ENTRIES PROVIDED:
==============================

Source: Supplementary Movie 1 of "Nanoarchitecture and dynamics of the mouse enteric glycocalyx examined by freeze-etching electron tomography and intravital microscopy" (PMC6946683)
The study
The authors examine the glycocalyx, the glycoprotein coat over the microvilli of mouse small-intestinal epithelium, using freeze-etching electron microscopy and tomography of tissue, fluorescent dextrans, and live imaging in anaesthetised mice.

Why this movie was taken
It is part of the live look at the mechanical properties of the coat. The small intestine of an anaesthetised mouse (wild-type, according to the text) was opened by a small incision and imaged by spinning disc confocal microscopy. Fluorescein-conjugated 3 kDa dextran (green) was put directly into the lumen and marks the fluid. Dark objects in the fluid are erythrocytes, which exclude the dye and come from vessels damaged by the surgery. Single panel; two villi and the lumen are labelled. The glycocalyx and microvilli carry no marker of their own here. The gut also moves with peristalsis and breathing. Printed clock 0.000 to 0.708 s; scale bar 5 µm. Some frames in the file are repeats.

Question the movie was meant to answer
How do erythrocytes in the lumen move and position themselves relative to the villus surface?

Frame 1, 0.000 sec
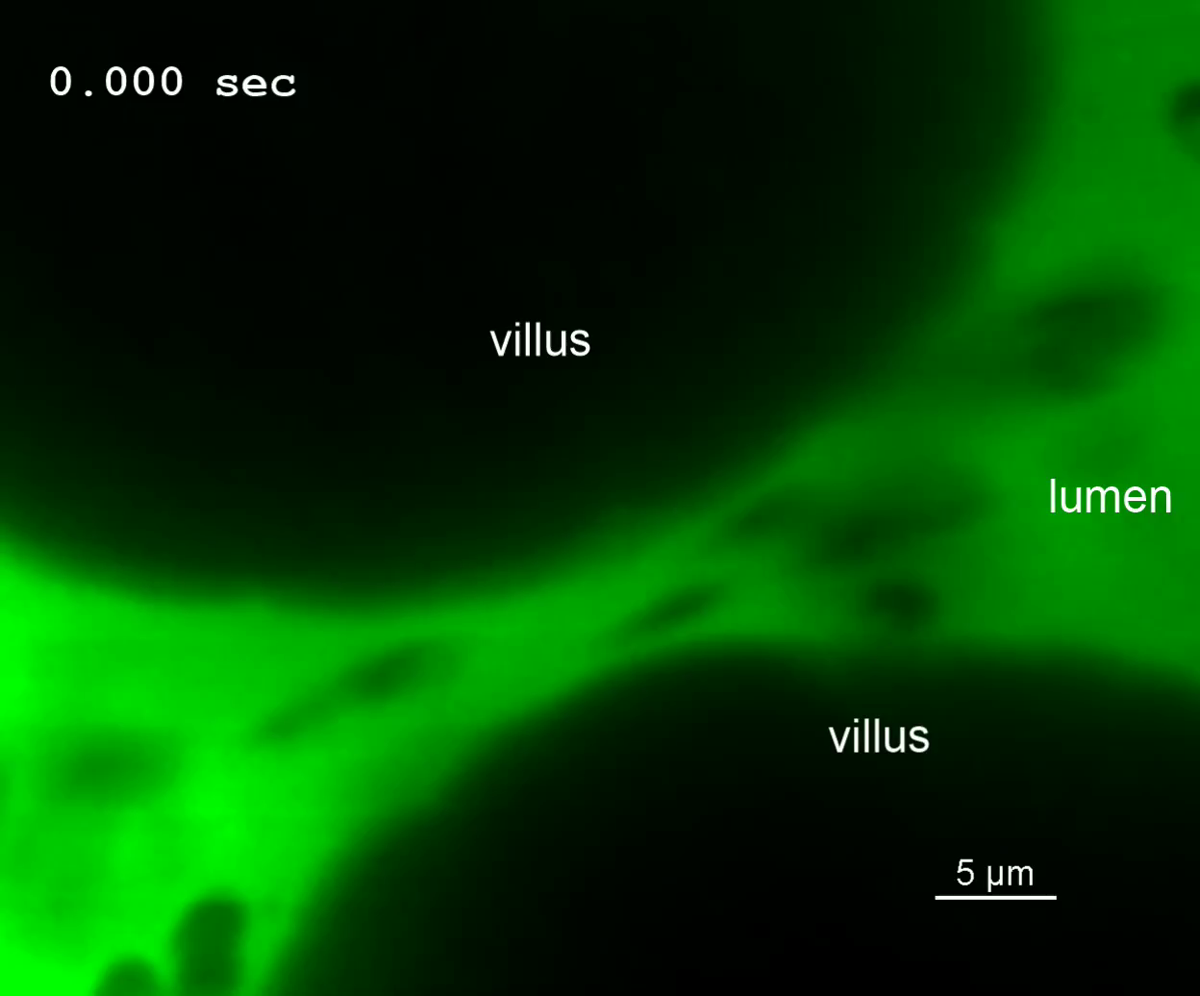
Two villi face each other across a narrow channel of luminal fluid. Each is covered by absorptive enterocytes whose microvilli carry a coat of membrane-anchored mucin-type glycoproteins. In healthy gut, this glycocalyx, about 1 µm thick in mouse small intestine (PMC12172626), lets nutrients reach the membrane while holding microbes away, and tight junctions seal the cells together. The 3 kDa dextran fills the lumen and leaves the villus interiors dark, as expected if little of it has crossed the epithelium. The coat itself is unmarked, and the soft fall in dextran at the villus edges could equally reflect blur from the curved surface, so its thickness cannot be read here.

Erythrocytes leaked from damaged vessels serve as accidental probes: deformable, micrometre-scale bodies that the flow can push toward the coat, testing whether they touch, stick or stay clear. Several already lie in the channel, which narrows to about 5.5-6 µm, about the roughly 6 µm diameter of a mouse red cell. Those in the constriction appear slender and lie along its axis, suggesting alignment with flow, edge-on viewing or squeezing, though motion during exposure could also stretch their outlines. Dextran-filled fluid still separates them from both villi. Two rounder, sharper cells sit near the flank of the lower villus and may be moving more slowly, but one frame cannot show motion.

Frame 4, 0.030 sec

==============================

Set the entries down exactly, but not the pictures.

OUTPUT BELOW:
Source: Supplementary Movie 1 of "Nanoarchitecture and dynamics of the mouse enteric glycocalyx examined by freeze-etching electron tomography and intravital microscopy" (PMC6946683)
The study
The authors examine the glycocalyx, the glycoprotein coat over the microvilli of mouse small-intestinal epithelium, using freeze-etching electron microscopy and tomography of tissue, fluorescent dextrans, and live imaging in anaesthetised mice.

Why this movie was taken
It is part of the live look at the mechanical properties of the coat. The small intestine of an anaesthetised mouse (wild-type, according to the text) was opened by a small incision and imaged by spinning disc confocal microscopy. Fluorescein-conjugated 3 kDa dextran (green) was put directly into the lumen and marks the fluid. Dark objects in the fluid are erythrocytes, which exclude the dye and come from vessels damaged by the surgery. Single panel; two villi and the lumen are labelled. The glycocalyx and microvilli carry no marker of their own here. The gut also moves with peristalsis and breathing. Printed clock 0.000 to 0.708 s; scale bar 5 µm. Some frames in the file are repeats.

Question the movie was meant to answer
How do erythrocytes in the lumen move and position themselves relative to the villus surface?

Frame 1, 0.000 sec
Two villi face each other across a narrow channel of luminal fluid. Each is covered by absorptive enterocytes whose microvilli carry a coat of membrane-anchored mucin-type glycoproteins. In healthy gut, this glycocalyx, about 1 µm thick in mouse small intestine (PMC12172626), lets nutrients reach the membrane while holding microbes away, and tight junctions seal the cells together. The 3 kDa dextran fills the lumen and leaves the villus interiors dark, as expected if little of it has crossed the epithelium. The coat itself is unmarked, and the soft fall in dextran at the villus edges could equally reflect blur from the curved surface, so its thickness cannot be read here.

Erythrocytes leaked from damaged vessels serve as accidental probes: deformable, micrometre-scale bodies that the flow can push toward the coat, testing whether they touch, stick or stay clear. Several already lie in the channel, which narrows to about 5.5-6 µm, about the roughly 6 µm diameter of a mouse red cell. Those in the constriction appear slender and lie along its axis, suggesting alignment with flow, edge-on viewing or squeezing, though motion during exposure could also stretch their outlines. Dextran-filled fluid still separates them from both villi. Two rounder, sharper cells sit near the flank of the lower villus and may be moving more slowly, but one frame cannot show motion.

Frame 4, 0.030 sec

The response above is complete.